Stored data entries
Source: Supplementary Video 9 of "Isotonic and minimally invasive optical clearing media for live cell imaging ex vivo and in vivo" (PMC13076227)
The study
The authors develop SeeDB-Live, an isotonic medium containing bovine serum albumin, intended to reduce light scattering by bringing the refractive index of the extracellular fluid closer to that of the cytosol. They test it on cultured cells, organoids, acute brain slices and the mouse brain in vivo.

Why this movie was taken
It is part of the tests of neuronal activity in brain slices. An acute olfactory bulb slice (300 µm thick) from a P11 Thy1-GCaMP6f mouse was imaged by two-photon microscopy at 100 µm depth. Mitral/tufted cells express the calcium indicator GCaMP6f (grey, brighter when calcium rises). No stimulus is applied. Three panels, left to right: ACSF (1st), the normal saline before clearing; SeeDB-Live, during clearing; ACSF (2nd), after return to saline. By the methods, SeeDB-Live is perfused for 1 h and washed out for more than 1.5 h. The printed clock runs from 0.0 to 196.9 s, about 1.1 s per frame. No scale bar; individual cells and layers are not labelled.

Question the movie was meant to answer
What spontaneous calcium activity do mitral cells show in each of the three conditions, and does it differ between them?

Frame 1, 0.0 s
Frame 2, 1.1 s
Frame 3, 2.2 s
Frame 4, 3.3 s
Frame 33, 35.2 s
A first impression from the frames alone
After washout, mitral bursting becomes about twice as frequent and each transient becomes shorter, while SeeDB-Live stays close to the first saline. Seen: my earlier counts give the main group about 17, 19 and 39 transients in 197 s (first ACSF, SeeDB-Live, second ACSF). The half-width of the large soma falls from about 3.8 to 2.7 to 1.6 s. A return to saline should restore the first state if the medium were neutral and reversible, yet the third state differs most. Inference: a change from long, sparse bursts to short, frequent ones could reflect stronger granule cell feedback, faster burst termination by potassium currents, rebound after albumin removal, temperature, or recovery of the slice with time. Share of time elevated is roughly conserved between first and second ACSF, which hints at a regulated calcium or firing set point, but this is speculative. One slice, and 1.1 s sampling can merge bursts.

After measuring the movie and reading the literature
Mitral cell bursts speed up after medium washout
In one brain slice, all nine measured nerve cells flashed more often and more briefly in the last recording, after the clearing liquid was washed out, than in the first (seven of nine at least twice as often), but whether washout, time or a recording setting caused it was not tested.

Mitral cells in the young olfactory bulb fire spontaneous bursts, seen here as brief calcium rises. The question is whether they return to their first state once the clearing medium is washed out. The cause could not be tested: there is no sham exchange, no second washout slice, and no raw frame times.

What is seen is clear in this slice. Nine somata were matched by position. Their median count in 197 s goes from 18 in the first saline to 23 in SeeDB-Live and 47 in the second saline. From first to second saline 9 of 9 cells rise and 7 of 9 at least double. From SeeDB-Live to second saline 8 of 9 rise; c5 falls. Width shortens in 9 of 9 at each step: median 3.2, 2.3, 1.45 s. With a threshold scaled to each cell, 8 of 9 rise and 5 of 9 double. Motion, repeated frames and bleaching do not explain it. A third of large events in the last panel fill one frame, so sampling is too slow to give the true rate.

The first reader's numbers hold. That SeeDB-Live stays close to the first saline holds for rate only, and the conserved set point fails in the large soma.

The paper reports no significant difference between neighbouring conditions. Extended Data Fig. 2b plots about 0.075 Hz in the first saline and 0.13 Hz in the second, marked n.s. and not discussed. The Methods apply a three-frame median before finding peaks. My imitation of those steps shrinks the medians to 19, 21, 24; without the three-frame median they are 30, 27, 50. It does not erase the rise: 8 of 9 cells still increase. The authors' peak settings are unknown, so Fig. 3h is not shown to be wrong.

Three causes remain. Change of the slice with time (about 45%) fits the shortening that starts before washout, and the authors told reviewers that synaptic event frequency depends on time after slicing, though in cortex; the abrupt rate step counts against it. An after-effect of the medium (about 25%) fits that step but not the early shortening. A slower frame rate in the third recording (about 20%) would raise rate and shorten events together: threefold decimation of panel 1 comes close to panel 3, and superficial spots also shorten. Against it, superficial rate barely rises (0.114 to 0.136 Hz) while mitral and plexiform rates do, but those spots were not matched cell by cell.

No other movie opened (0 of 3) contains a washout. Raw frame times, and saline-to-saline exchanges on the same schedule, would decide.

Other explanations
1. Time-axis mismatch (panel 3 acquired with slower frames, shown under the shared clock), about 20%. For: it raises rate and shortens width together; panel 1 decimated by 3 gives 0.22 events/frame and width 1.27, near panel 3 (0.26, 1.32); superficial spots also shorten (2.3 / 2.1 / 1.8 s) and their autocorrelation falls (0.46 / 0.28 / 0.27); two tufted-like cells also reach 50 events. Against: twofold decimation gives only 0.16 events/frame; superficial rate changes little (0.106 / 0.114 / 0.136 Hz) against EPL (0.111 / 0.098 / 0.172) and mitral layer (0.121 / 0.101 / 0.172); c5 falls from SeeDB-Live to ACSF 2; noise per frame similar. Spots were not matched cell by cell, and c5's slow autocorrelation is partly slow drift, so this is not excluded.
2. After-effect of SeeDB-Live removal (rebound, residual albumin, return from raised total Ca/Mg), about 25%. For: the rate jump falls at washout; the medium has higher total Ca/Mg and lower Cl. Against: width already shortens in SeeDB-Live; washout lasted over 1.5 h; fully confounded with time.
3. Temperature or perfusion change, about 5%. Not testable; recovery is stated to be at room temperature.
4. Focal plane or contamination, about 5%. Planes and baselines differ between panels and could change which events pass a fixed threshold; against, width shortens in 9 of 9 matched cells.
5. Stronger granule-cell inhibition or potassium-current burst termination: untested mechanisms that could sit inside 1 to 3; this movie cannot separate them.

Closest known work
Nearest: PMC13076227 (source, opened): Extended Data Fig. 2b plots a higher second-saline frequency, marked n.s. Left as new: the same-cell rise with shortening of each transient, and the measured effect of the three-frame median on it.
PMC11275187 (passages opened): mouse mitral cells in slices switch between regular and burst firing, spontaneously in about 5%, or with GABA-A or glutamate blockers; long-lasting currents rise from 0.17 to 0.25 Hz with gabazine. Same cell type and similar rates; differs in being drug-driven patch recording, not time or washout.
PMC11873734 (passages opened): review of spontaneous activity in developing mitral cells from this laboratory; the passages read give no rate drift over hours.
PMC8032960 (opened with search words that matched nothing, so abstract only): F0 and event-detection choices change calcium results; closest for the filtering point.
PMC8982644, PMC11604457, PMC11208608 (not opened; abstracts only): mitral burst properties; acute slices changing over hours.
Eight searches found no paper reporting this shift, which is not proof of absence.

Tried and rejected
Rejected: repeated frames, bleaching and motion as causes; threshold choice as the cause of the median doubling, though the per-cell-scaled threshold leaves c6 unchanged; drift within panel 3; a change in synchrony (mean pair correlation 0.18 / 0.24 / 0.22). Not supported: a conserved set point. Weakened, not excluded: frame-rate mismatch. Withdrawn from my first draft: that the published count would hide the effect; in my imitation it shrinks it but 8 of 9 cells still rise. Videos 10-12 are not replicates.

> WORK TO COMPLETE:
The records above are to be copied out exactly, line for line.

> TASK RESPONSE:
Source: Supplementary Video 9 of "Isotonic and minimally invasive optical clearing media for live cell imaging ex vivo and in vivo" (PMC13076227)
The study
The authors develop SeeDB-Live, an isotonic medium containing bovine serum albumin, intended to reduce light scattering by bringing the refractive index of the extracellular fluid closer to that of the cytosol. They test it on cultured cells, organoids, acute brain slices and the mouse brain in vivo.

Why this movie was taken
It is part of the tests of neuronal activity in brain slices. An acute olfactory bulb slice (300 µm thick) from a P11 Thy1-GCaMP6f mouse was imaged by two-photon microscopy at 100 µm depth. Mitral/tufted cells express the calcium indicator GCaMP6f (grey, brighter when calcium rises). No stimulus is applied. Three panels, left to right: ACSF (1st), the normal saline before clearing; SeeDB-Live, during clearing; ACSF (2nd), after return to saline. By the methods, SeeDB-Live is perfused for 1 h and washed out for more than 1.5 h. The printed clock runs from 0.0 to 196.9 s, about 1.1 s per frame. No scale bar; individual cells and layers are not labelled.

Question the movie was meant to answer
What spontaneous calcium activity do mitral cells show in each of the three conditions, and does it differ between them?

Frame 1, 0.0 s
Frame 2, 1.1 s
Frame 3, 2.2 s
Frame 4, 3.3 s
Frame 33, 35.2 s
A first impression from the frames alone
After washout, mitral bursting becomes about twice as frequent and each transient becomes shorter, while SeeDB-Live stays close to the first saline. Seen: my earlier counts give the main group about 17, 19 and 39 transients in 197 s (first ACSF, SeeDB-Live, second ACSF). The half-width of the large soma falls from about 3.8 to 2.7 to 1.6 s. A return to saline should restore the first state if the medium were neutral and reversible, yet the third state differs most. Inference: a change from long, sparse bursts to short, frequent ones could reflect stronger granule cell feedback, faster burst termination by potassium currents, rebound after albumin removal, temperature, or recovery of the slice with time. Share of time elevated is roughly conserved between first and second ACSF, which hints at a regulated calcium or firing set point, but this is speculative. One slice, and 1.1 s sampling can merge bursts.

After measuring the movie and reading the literature
Mitral cell bursts speed up after medium washout
In one brain slice, all nine measured nerve cells flashed more often and more briefly in the last recording, after the clearing liquid was washed out, than in the first (seven of nine at least twice as often), but whether washout, time or a recording setting caused it was not tested.

Mitral cells in the young olfactory bulb fire spontaneous bursts, seen here as brief calcium rises. The question is whether they return to their first state once the clearing medium is washed out. The cause could not be tested: there is no sham exchange, no second washout slice, and no raw frame times.

What is seen is clear in this slice. Nine somata were matched by position. Their median count in 197 s goes from 18 in the first saline to 23 in SeeDB-Live and 47 in the second saline. From first to second saline 9 of 9 cells rise and 7 of 9 at least double. From SeeDB-Live to second saline 8 of 9 rise; c5 falls. Width shortens in 9 of 9 at each step: median 3.2, 2.3, 1.45 s. With a threshold scaled to each cell, 8 of 9 rise and 5 of 9 double. Motion, repeated frames and bleaching do not explain it. A third of large events in the last panel fill one frame, so sampling is too slow to give the true rate.

The first reader's numbers hold. That SeeDB-Live stays close to the first saline holds for rate only, and the conserved set point fails in the large soma.

The paper reports no significant difference between neighbouring conditions. Extended Data Fig. 2b plots about 0.075 Hz in the first saline and 0.13 Hz in the second, marked n.s. and not discussed. The Methods apply a three-frame median before finding peaks. My imitation of those steps shrinks the medians to 19, 21, 24; without the three-frame median they are 30, 27, 50. It does not erase the rise: 8 of 9 cells still increase. The authors' peak settings are unknown, so Fig. 3h is not shown to be wrong.

Three causes remain. Change of the slice with time (about 45%) fits the shortening that starts before washout, and the authors told reviewers that synaptic event frequency depends on time after slicing, though in cortex; the abrupt rate step counts against it. An after-effect of the medium (about 25%) fits that step but not the early shortening. A slower frame rate in the third recording (about 20%) would raise rate and shorten events together: threefold decimation of panel 1 comes close to panel 3, and superficial spots also shorten. Against it, superficial rate barely rises (0.114 to 0.136 Hz) while mitral and plexiform rates do, but those spots were not matched cell by cell.

No other movie opened (0 of 3) contains a washout. Raw frame times, and saline-to-saline exchanges on the same schedule, would decide.

Other explanations
1. Time-axis mismatch (panel 3 acquired with slower frames, shown under the shared clock), about 20%. For: it raises rate and shortens width together; panel 1 decimated by 3 gives 0.22 events/frame and width 1.27, near panel 3 (0.26, 1.32); superficial spots also shorten (2.3 / 2.1 / 1.8 s) and their autocorrelation falls (0.46 / 0.28 / 0.27); two tufted-like cells also reach 50 events. Against: twofold decimation gives only 0.16 events/frame; superficial rate changes little (0.106 / 0.114 / 0.136 Hz) against EPL (0.111 / 0.098 / 0.172) and mitral layer (0.121 / 0.101 / 0.172); c5 falls from SeeDB-Live to ACSF 2; noise per frame similar. Spots were not matched cell by cell, and c5's slow autocorrelation is partly slow drift, so this is not excluded.
2. After-effect of SeeDB-Live removal (rebound, residual albumin, return from raised total Ca/Mg), about 25%. For: the rate jump falls at washout; the medium has higher total Ca/Mg and lower Cl. Against: width already shortens in SeeDB-Live; washout lasted over 1.5 h; fully confounded with time.
3. Temperature or perfusion change, about 5%. Not testable; recovery is stated to be at room temperature.
4. Focal plane or contamination, about 5%. Planes and baselines differ between panels and could change which events pass a fixed threshold; against, width shortens in 9 of 9 matched cells.
5. Stronger granule-cell inhibition or potassium-current burst termination: untested mechanisms that could sit inside 1 to 3; this movie cannot separate them.

Closest known work
Nearest: PMC13076227 (source, opened): Extended Data Fig. 2b plots a higher second-saline frequency, marked n.s. Left as new: the same-cell rise with shortening of each transient, and the measured effect of the three-frame median on it.
PMC11275187 (passages opened): mouse mitral cells in slices switch between regular and burst firing, spontaneously in about 5%, or with GABA-A or glutamate blockers; long-lasting currents rise from 0.17 to 0.25 Hz with gabazine. Same cell type and similar rates; differs in being drug-driven patch recording, not time or washout.
PMC11873734 (passages opened): review of spontaneous activity in developing mitral cells from this laboratory; the passages read give no rate drift over hours.
PMC8032960 (opened with search words that matched nothing, so abstract only): F0 and event-detection choices change calcium results; closest for the filtering point.
PMC8982644, PMC11604457, PMC11208608 (not opened; abstracts only): mitral burst properties; acute slices changing over hours.
Eight searches found no paper reporting this shift, which is not proof of absence.

Tried and rejected
Rejected: repeated frames, bleaching and motion as causes; threshold choice as the cause of the median doubling, though the per-cell-scaled threshold leaves c6 unchanged; drift within panel 3; a change in synchrony (mean pair correlation 0.18 / 0.24 / 0.22). Not supported: a conserved set point. Weakened, not excluded: frame-rate mismatch. Withdrawn from my first draft: that the published count would hide the effect; in my imitation it shrinks it but 8 of 9 cells still rise. Videos 10-12 are not replicates.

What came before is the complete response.